In the telecommunications sector, protecting sensitive authentication and user information gathered through mobile voice interactions and keypads is critical. As voice-driven interactive voice response (IVR) systems gain popularity, there is an increasing demand for solutions that secure user data collected via voice inputs. This article illustrates how to safeguard a caller’s sensitive voice information captured through Amazon Lex by employing data encryption via AWS Lambda functions. The approach outlined here not only protects customer data from unauthorized access but also incorporates decryption functionalities, allowing authorized administrators or operators to decrypt user data through the Lambda console.
Solution Overview
In this IVR solution, a caller communicates two pieces of sensitive information—a credit card number and a zip code—through an Amazon Connect contact flow. The spoken data is encrypted and returned to the contact flow for storage in contact attributes. The encrypted ciphertext is maintained as a contact attribute for future decryption. Although Amazon CloudWatch Logs are active in the contact flow, only the encrypted values are recorded in the log streams. Furthermore, conversation logs for this Amazon Lex bot remain disabled. An operator with appropriate AWS Identity and Access Management (IAM) permissions can monitor the logged encrypted entries via CloudWatch Logs. For more on this, refer to this insightful blog post here.
Solution Architecture
The architecture of the solution is illustrated in Figure 1 below.
- A caller initiates an inbound call.
- An Amazon Connect contact flow utilizes a Get customer input block powered by an Amazon Lex bot to prompt the caller for numerical data.
- The Amazon Lex bot triggers the Lambda function dev-encryption-core-EncryptFn.
- This Lambda function employs the AWS Encryption SDK to encrypt the caller’s plaintext data.
- The AWS Encryption SDK retrieves encryption keys from AWS Key Management Service (AWS KMS).
- The caller’s data is encrypted using the AWS KMS keys.
- The Lambda function appends the encrypted data to the Amazon Lex bot session attributes.
- Finally, Amazon Lex sends the fully encrypted data back to Amazon Connect.
Overview of a Contact Flow
The contact flow comprises two main steps, as depicted in Figure 2:
- The first numerical data (an encrypted credit card number) is stored in the contact attributes.
- The second numerical data (an encrypted zip code) is also stored in the contact attributes.
Prerequisites
This solution leverages several AWS services, including:
- Amazon Connect
- AWS Identity and Access Management (IAM)
- AWS Key Management Service (AWS KMS)
- AWS Lambda
- Amazon Lex
In addition, ensure the following are installed on your local machine:
- Git
- Node and NPM (14.x or higher)
- TypeScript
- AWS Cloud Development Kit (AWS CDK) 2.0 or higher
To implement the solution, you must first set up an Amazon Connect instance.
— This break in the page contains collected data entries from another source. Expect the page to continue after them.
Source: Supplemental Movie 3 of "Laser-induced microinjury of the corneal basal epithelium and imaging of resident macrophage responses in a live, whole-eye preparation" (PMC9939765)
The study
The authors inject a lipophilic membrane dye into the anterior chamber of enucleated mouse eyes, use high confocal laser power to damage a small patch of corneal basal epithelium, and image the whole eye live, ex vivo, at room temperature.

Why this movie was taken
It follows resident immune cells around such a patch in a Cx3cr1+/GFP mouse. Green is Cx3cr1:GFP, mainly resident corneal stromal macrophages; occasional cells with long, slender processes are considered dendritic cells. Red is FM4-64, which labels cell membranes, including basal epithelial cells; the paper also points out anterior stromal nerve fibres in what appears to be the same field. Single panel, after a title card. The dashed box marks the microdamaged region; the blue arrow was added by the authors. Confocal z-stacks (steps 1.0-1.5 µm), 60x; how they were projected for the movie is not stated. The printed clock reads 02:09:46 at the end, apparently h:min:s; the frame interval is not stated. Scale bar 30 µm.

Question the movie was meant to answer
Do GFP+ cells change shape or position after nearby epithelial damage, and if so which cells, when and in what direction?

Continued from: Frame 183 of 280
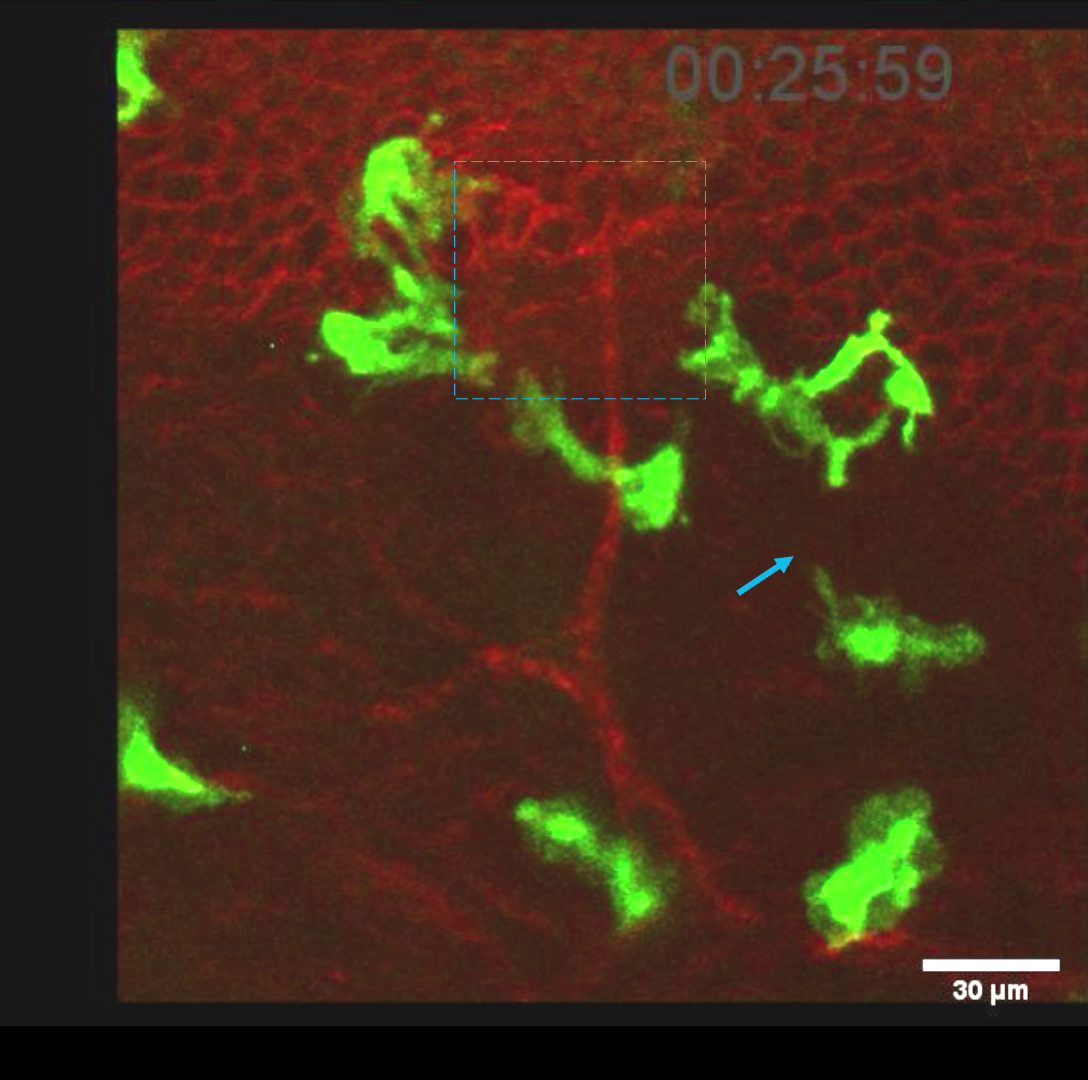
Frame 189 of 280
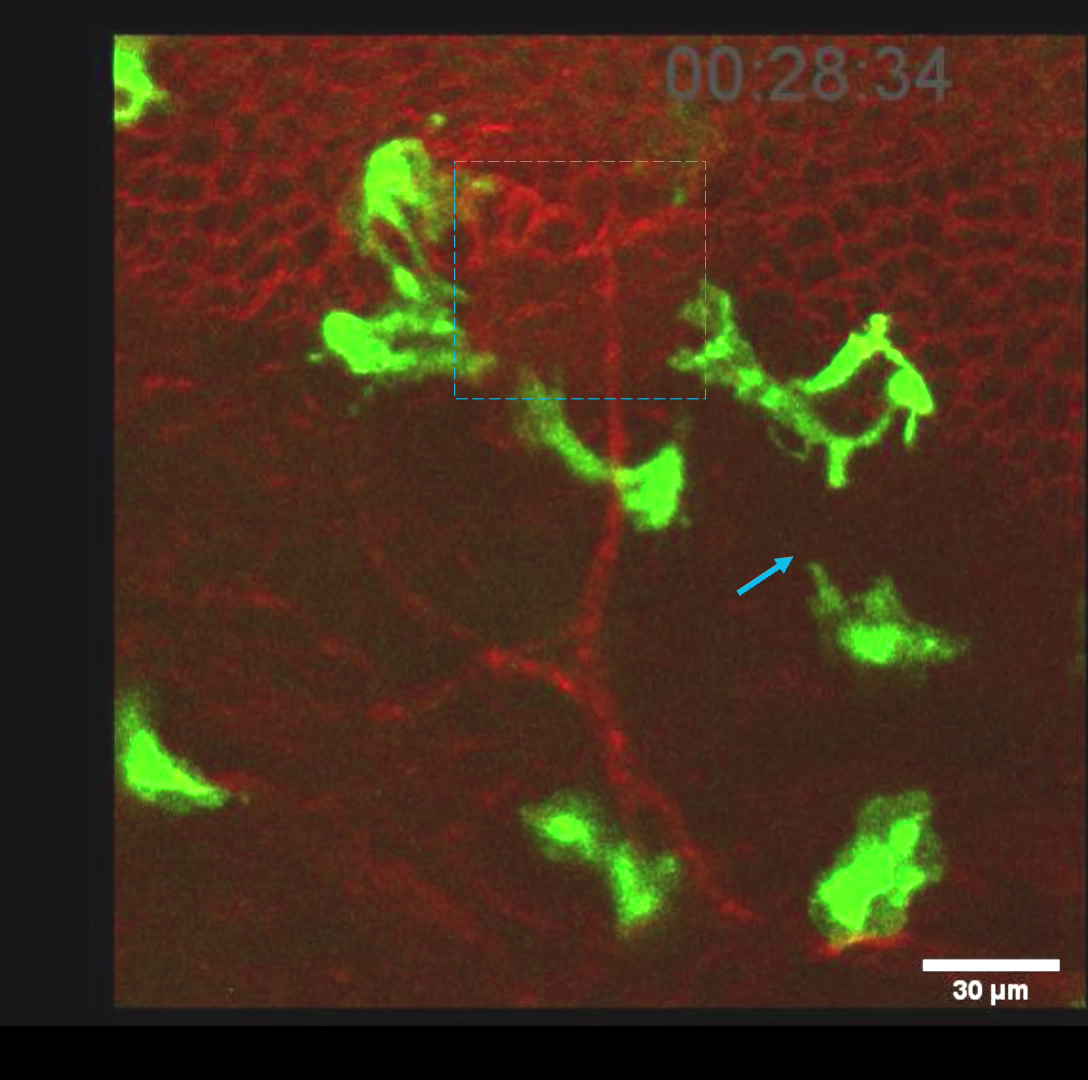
The near macrophages are now mostly holding the ground they gained, with only the right-hand macrophage still edging into the injury. Its lower lobe gains roughly 2 µm in about two and a half minutes while its rear foot stays put; the cells below and to the lower left keep their processes inside the patch with little net advance. They may be nearing the source of the cue, meeting damaged tissue, or simply pausing.

The arrowed cell reshapes more. Its shortened first projection persists at about the same length and thickens at the base, a second short protrusion rises beside it, and the opposite process shortens by a few micrometres. Both protrusions face broadly toward the injury side, but the cell body stays put, so this could be weak polarization or continued probing.

Other distant macrophages also trim and swap small extensions without common direction, consistent with surveillance.

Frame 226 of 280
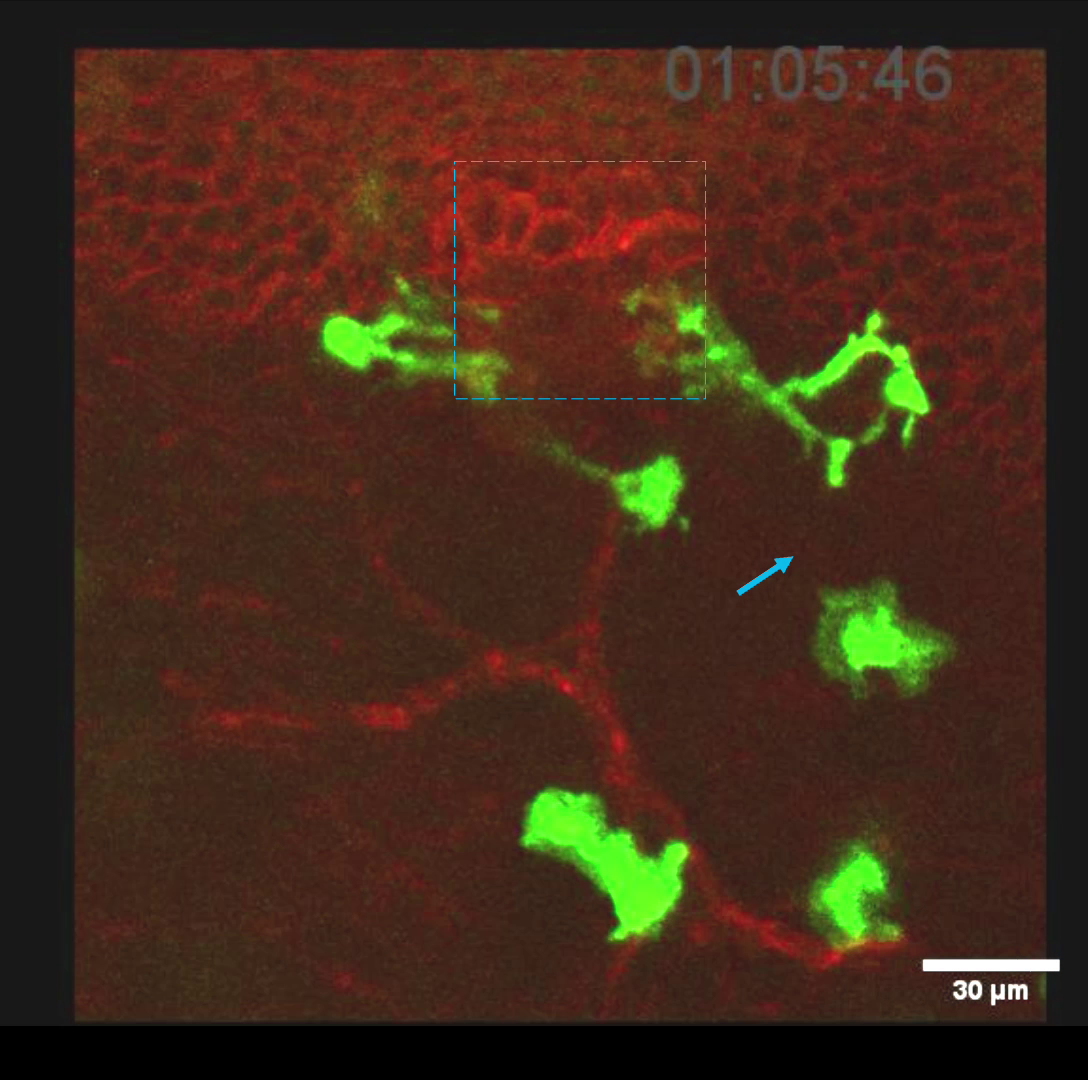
The macrophage to the right of the injury keeps its polarity for over an hour: its branched tips gain roughly 10 µm into the patch in 37 minutes, about 0.3 µm/min. Its original sheet thins to strands behind a rear foot that stays put, so the cell's visible substance is moving toward the injury. The lower of the two left-hand cells holds its processes inside and gains a few micrometres. This slower phase suggests sustained anchorage or a weakening cue, though neither is visualized. The overlapping dendritic cell keeps its arch, while a thin arm from it becomes visible at the lower patch corner; a companion recording in its plane shows its tips there growing by several micrometres.

The arrowed cell loses its pointed projection by about 31-34 minutes, then makes short lobes around its body without moving, which favours transient probing over an injury response.

The nerve segment in the patch and distant cells dim between about 50 and 58 minutes, and the upper left cell and the process of the cell below fade by 66. This grouped loss points to focal-plane change, not death, migration or retraction. FM4-64 outlines in the patch strengthen while those beside it weaken, consistent with altered damaged membranes rather than repair. The shifting image border shows that drift was corrected, so movement is read relative to the nerve.

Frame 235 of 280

For guidance on creating an Amazon Connect instance, please check this excellent resource here.
Solution Procedures
The procedure includes the following steps:
- Clone the project or download the solution zip file.
- Create the necessary AWS resources for encryption and decryption.
- Configure the Amazon Lex bot within Amazon Connect.
- Create the contact flow in Amazon Connect.
- Validate the solution.
- Decrypt the collected data.
To clone or download the solution:
- Access the GitHub repository.
- Clone or download the solution files to your local machine.
The downloaded file contains all the artifacts required for deployment.
For creating AWS resources needed for encryption and decryption:
- Navigate to the project’s root directory using the command line.
- Execute npm install.
- Run npm run build to transpile TypeScript to JavaScript and package the code along with its dependencies for deployment to AWS.
- Execute cdk deploy CoreStack.
Continue with the steps to configure the Amazon Lex bot in your Amazon Connect instance, and you will have a fully functional solution for encrypting sensitive voice input.